A pejotização se tornou uma epidemia silenciosa nos hospitais, transformando profissionais essenciais em prestadores desprotegidos e fragilizando o próprio sistema de saúde.
Nos últimos anos, o setor da saúde passou a conviver com uma prática que ameaça não apenas os direitos trabalhistas, mas também a própria qualidade do atendimento médico: a pejotização.
Sob o argumento de “modernizar” as relações de trabalho, hospitais públicos e privados têm contratado médicos, enfermeiros e outros profissionais como pessoas jurídicas, evitando encargos e obrigações previstas na Consolidação das Leis do Trabalho (CLT).
Na aparência, trata-se de uma relação entre empresas. Mas, na realidade, esses profissionais continuam submetidos a rotinas fixas, plantões obrigatórios, ordens hierárquicas e pagamento regular por horas trabalhadas — características típicas do vínculo de emprego formal.

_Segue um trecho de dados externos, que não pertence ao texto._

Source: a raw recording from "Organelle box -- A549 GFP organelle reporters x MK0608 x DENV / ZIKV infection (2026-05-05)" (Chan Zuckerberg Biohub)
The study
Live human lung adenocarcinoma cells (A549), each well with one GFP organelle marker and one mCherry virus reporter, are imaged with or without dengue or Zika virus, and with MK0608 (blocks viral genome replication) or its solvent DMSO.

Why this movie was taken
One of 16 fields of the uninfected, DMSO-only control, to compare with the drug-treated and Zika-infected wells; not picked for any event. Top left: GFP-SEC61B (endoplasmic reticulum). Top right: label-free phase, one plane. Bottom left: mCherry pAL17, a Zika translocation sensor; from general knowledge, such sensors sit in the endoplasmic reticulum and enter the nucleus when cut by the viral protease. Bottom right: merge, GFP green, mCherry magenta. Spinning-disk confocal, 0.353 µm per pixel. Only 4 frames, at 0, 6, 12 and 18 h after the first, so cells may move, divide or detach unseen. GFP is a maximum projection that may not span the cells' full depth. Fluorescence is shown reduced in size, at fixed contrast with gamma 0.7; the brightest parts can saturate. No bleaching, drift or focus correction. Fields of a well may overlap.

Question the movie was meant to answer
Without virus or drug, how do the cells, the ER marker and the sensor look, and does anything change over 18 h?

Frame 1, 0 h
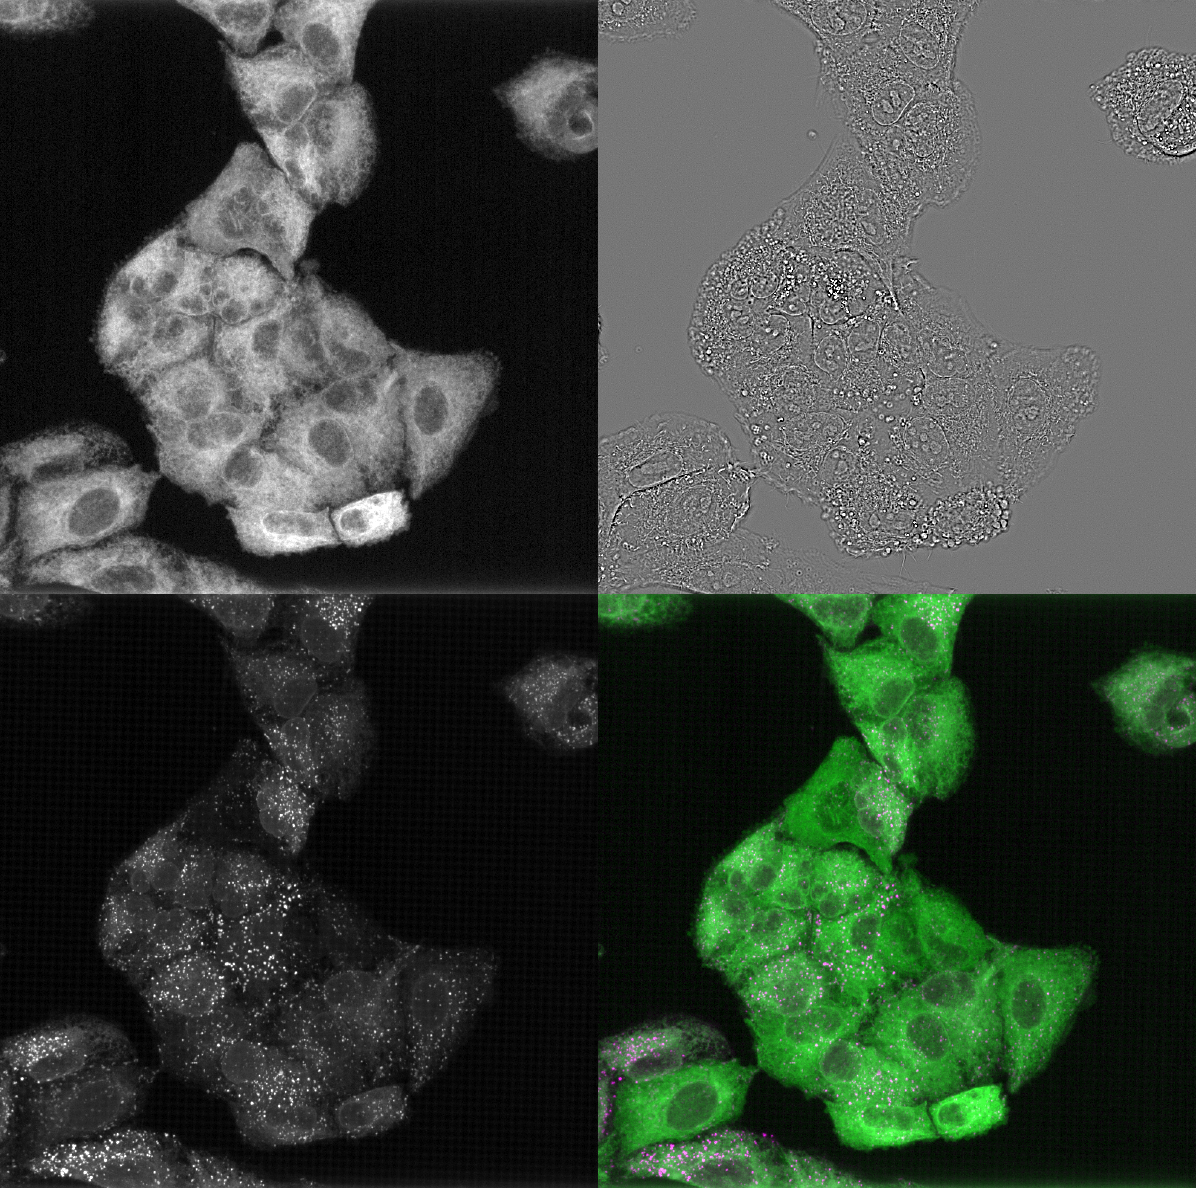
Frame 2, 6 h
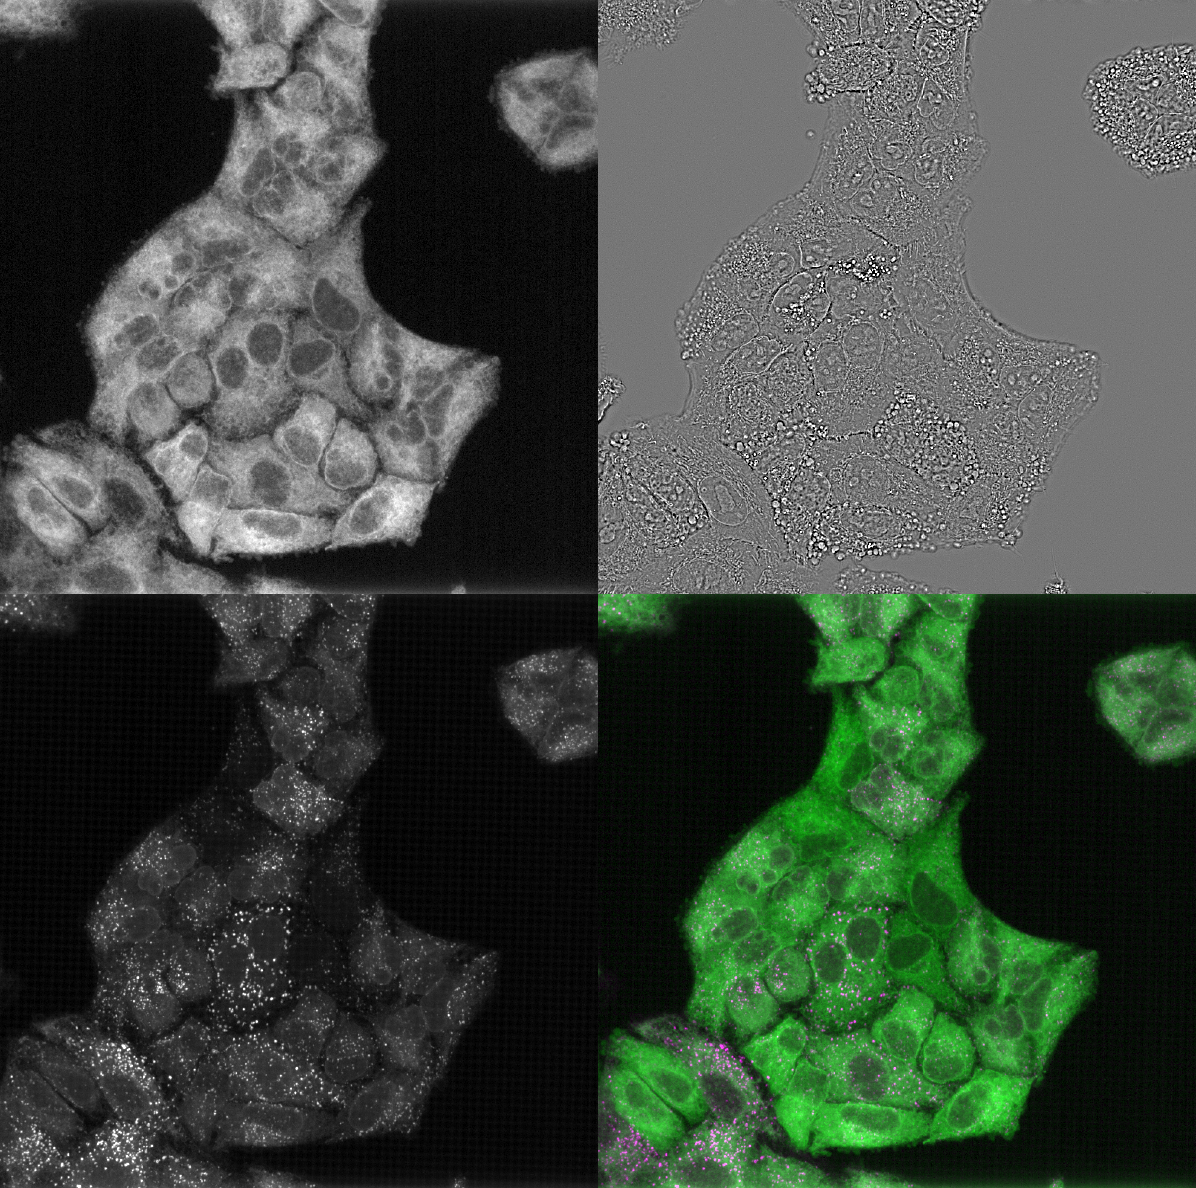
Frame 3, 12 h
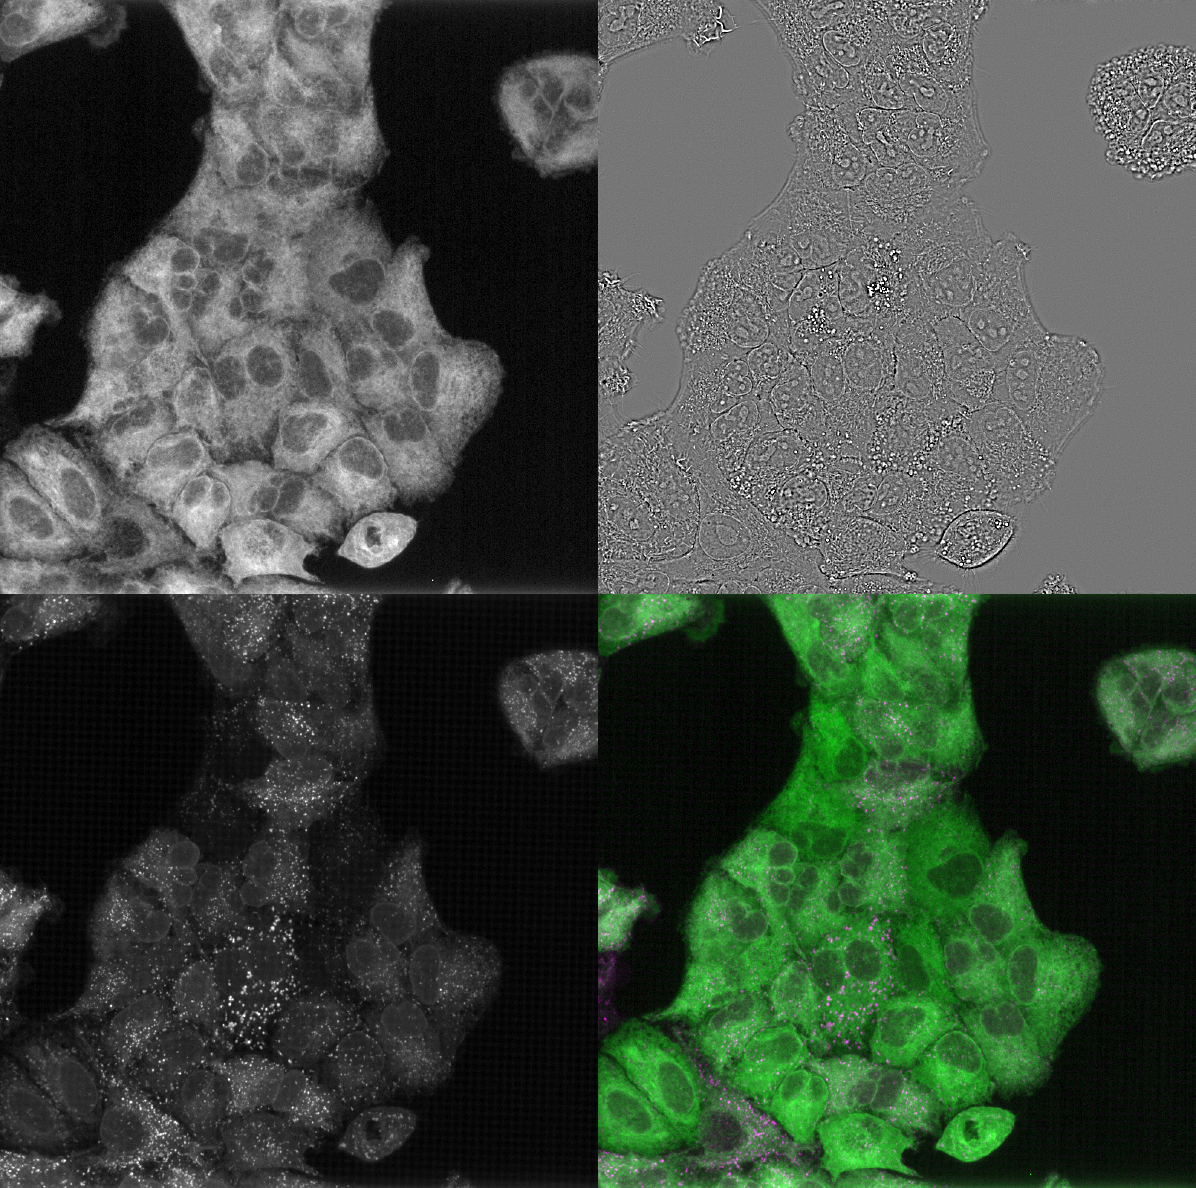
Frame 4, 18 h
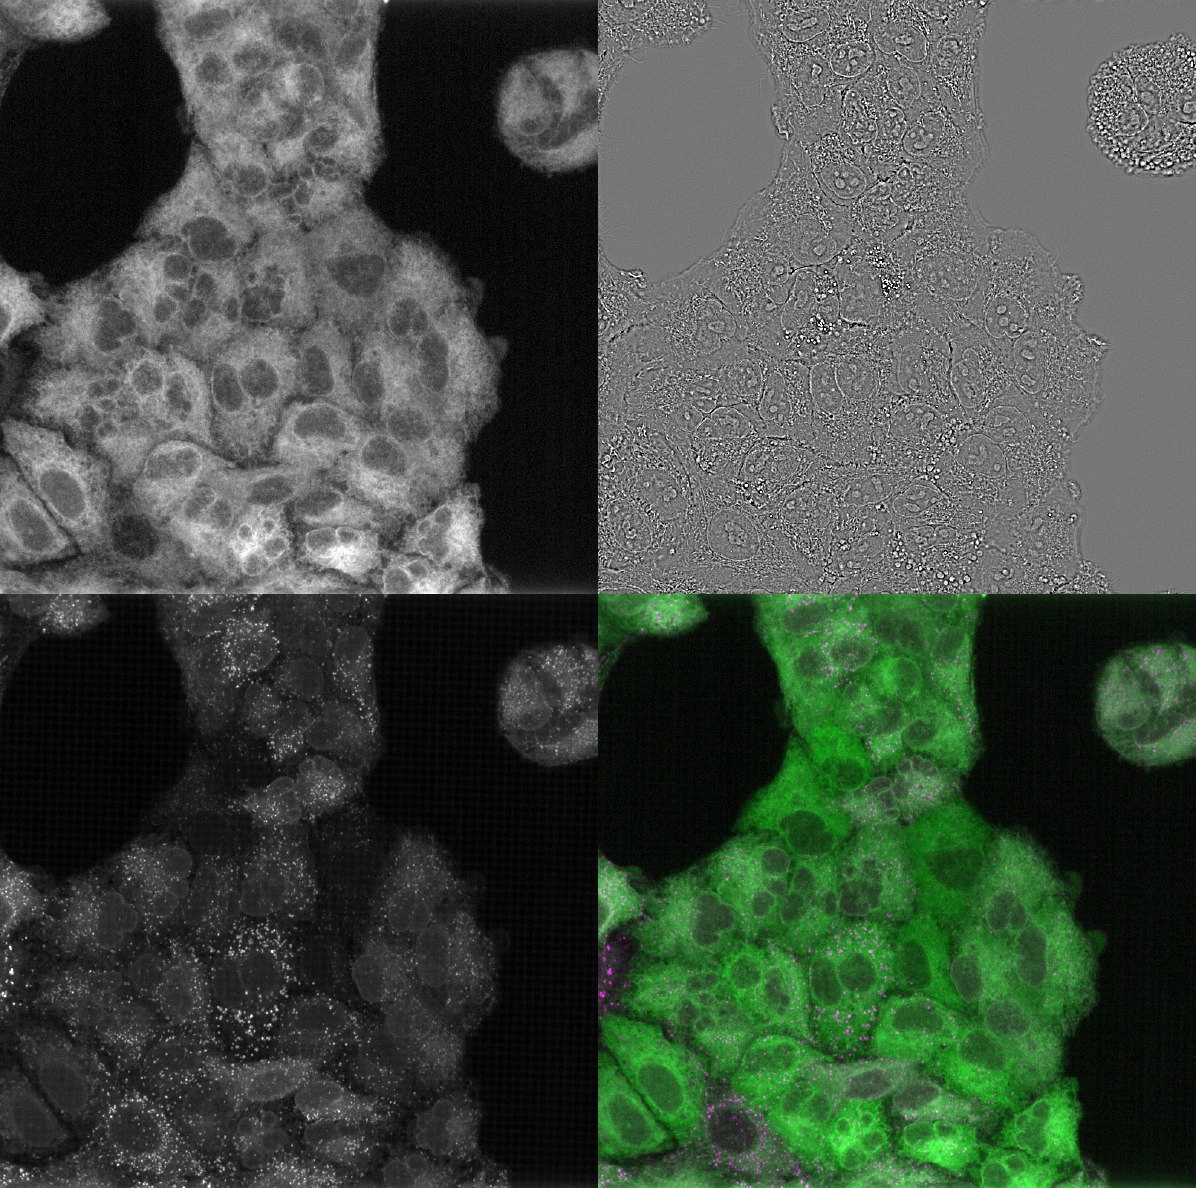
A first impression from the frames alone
Many untreated cells have nuclei split into clusters of SEC61B-rimmed compartments, most conspicuous at 18 h. Seen: one waist cell at 0 h has bright lines dividing its nuclear area. Later frames show several cells with tight groups of small dim compartments, each outlined by SEC61B, and at 18 h they are prominent in several separate regions. Faint sensor rims and phase nucleoli in some make lobed, multiple or micronucleated nuclei more likely than vacuoles. Established: missegregated chromosomes can acquire separate envelopes after mitosis, and envelope remodelling can also lobe an interphase nucleus. Inference: the reporter line may carry a segregation or envelope defect, perhaps worsened by imaging or by overexpressing two ER membrane proteins. This matters for the study because a nuclear-entry sensor is harder to score in fragmented nuclei, and micronuclei may leak. Whether the fraction truly rises is untested, since flattening could make lobes easier to see.

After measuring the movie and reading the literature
Untreated reporter cells sometimes have multi-part nuclei
In these lung cancer reporter cells, without virus or drug, some cells have a nucleus divided into deep lobes or several membrane-rimmed pieces; it is already there in the first frame, it is not shown to increase over 18 hours, and its cause is untested.

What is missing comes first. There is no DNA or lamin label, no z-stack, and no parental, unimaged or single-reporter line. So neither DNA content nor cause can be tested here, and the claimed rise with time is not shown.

“Quando o trabalhador aceita ser contratado por essa via, ele é induzido a abrir mão de direitos irrenunciáveis, como décimo terceiro salário, férias acrescidas do 1/3 constitucional, FGTS e seguro-desemprego”, destacou um representante do Ministério Público do Trabalho (MPT).
A pejotização no setor da saúde cria uma distorção perigosa: quem dedica a vida a cuidar dos outros passa a trabalhar sem as garantias mínimas para cuidar de si mesmo.
Essa lógica, além de injusta, contribui para o adoecimento físico e emocional de profissionais que já vivem sob alta pressão. Sem férias remuneradas, sem estabilidade e sem segurança previdenciária, muitos enfrentam jornadas extenuantes e um cotidiano de insegurança.
A pejotização viola dispositivos expressos da Consolidação das Leis do Trabalho (CLT) e princípios constitucionais de proteção ao trabalhador.
O artigo 3º da CLT define como empregado “toda pessoa física que presta serviços de natureza não eventual, sob dependência e mediante salário”, o que se aplica claramente aos profissionais de saúde quando há subordinação e habitualidade.
O artigo 9º da CLT declara nulos os atos que visem fraudar ou impedir a aplicação da legislação trabalhista — exatamente o que ocorre quando hospitais disfarçam relações de emprego sob contratos empresariais.
Já a Constituição Federal, no artigo 7º, estabelece direitos sociais mínimos e irrenunciáveis, como férias, 13º salário, FGTS e licença remunerada.
Com base nesses fundamentos, decisões do Tribunal Superior do Trabalho (TST) têm reconhecido o vínculo empregatício mesmo quando a contratação se dá via pessoa jurídica. O Ministério Público do Trabalho (MPT), por sua vez, considera a pejotização uma fraude coletiva que atinge o erário, desequilibra o mercado e precariza o atendimento à população.
Art. 3º da CLT: Define o vínculo empregatício e seus requisitos.
Art. 9º da CLT: Torna nulos contratos com objetivo de fraude trabalhista.
Art. 7º da Constituição: Garante direitos sociais mínimos aos trabalhadores.
TST: Jurisprudência reconhece vínculo mesmo em contratos de PJ.
MPT: Trata a pejotização na saúde como fraude e irregularidade coletiva.
A pejotização na saúde é mais do que uma questão legal — é uma questão ética.
O profissional que dedica a vida ao cuidado humano merece proteção social, estabilidade e dignidade, não contratos precários que o tornam refém de um sistema que ignora o valor do seu trabalho.
Não se trata de burocracia, mas de justiça social e sustentabilidade humana. Um médico exausto, sem férias, sem respaldo trabalhista e sem segurança financeira, não é apenas uma vítima: é um sintoma de um sistema doente.
Defendemos que a valorização da saúde pública e privada começa com o respeito aos profissionais que a sustentam. Nenhum modelo de gestão pode ser considerado moderno se transforma pessoas em números e vidas em custos.
Combater a pejotização é reafirmar que cuidar da saúde começa por garantir dignidade a quem cuida.